**Problem requirements**. The required output is the lines below from the line containing "Does the distribution" to the line containing "Continued from: Frame 391, 01:05", inclusive, retyped exactly. No other lines belong in it.

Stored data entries
◇ ◇ ◇
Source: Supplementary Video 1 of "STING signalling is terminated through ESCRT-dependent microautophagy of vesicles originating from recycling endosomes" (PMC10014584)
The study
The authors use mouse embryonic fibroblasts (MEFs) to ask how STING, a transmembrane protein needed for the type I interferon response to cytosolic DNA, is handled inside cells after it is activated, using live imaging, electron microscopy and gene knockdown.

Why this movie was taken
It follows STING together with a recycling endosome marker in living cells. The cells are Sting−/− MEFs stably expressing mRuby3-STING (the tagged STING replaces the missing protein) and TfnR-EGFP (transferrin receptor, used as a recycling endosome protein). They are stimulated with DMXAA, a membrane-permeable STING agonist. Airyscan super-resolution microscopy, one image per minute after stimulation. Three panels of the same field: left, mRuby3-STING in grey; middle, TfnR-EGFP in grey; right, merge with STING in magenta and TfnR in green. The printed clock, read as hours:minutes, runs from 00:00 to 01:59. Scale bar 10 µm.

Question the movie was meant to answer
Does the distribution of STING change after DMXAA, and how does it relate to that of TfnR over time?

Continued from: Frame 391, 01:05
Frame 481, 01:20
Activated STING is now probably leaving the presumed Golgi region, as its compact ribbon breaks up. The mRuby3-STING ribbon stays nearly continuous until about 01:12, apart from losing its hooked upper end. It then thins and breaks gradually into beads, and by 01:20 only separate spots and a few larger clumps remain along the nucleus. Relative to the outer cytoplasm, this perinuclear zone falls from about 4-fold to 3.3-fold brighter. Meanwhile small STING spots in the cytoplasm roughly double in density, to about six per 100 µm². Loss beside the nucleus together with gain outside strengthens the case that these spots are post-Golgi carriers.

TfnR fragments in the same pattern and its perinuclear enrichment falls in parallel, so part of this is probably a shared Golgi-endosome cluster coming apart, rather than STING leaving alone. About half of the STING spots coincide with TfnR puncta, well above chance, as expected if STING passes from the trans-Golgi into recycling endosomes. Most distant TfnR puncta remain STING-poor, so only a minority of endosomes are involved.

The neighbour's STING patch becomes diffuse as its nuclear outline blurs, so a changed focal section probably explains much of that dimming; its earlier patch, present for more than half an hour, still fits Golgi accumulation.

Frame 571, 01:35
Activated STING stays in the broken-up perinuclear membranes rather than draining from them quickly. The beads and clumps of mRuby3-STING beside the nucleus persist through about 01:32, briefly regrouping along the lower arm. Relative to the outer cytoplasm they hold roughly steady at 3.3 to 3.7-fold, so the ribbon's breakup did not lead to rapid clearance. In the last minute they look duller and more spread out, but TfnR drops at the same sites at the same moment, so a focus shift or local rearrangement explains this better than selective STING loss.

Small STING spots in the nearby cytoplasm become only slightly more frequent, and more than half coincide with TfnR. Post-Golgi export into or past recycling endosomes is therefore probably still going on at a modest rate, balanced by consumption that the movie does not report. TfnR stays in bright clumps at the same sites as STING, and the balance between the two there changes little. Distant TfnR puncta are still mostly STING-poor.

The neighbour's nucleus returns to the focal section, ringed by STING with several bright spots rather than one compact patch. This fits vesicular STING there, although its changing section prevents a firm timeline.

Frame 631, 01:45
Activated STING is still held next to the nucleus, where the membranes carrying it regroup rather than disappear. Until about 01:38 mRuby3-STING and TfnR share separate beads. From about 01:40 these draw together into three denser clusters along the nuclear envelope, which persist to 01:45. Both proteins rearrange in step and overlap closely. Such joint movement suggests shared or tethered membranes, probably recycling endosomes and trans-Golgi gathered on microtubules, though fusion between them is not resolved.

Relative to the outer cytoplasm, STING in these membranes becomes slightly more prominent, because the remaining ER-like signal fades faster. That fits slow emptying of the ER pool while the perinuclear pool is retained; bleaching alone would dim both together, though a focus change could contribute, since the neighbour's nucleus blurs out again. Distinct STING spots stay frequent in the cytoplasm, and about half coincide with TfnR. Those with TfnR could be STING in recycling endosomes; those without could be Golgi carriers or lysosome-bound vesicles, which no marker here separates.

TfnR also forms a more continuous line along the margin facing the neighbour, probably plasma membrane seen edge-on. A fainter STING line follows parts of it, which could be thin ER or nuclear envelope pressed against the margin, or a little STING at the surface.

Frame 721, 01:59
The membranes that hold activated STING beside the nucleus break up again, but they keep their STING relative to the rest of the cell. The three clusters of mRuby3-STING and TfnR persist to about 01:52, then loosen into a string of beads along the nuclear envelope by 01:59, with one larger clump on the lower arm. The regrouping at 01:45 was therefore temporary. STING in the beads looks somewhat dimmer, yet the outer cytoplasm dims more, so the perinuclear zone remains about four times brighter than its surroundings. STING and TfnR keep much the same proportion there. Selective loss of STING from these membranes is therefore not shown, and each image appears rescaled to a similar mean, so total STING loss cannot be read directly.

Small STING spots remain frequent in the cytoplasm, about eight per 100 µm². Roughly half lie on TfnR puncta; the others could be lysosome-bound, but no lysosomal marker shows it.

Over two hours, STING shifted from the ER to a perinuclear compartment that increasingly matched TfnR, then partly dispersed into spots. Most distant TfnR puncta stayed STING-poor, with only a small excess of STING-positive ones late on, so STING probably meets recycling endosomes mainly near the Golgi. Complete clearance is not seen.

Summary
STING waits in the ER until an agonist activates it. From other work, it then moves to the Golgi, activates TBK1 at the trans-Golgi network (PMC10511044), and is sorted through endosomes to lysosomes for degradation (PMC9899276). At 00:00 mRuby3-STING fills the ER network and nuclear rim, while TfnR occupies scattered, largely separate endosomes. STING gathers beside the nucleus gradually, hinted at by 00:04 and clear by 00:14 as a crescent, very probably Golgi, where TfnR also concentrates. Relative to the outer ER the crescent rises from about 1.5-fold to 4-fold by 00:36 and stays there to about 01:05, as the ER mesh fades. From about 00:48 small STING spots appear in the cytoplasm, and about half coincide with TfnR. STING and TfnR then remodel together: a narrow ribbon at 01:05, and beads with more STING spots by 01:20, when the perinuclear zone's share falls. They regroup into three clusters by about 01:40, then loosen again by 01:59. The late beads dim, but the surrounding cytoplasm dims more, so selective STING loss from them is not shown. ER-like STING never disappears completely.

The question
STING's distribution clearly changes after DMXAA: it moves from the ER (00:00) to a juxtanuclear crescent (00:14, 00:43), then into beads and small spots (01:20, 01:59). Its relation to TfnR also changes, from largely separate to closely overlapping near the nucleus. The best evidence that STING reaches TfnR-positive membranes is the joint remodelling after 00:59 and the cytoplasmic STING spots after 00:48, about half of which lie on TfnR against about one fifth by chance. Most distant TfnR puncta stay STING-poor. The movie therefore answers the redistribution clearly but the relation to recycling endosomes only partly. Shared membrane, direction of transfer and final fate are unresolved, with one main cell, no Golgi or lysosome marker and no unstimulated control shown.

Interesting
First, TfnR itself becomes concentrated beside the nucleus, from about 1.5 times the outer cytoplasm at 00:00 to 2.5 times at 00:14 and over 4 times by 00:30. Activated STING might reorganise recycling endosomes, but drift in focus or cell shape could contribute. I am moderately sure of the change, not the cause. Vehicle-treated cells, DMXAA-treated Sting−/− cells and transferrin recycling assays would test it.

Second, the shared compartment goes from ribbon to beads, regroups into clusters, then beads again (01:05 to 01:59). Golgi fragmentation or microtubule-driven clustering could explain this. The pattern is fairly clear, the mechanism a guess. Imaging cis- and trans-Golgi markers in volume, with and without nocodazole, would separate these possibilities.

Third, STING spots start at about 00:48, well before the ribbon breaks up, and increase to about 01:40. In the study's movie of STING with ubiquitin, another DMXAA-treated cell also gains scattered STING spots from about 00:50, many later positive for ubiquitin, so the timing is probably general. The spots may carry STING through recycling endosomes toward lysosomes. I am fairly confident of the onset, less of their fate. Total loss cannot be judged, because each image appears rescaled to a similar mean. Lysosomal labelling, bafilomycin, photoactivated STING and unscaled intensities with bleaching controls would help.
◇ ◇ ◇
**Solution for this task**.
Does the distribution of STING change after DMXAA, and how does it relate to that of TfnR over time?

Continued from: Frame 391, 01:05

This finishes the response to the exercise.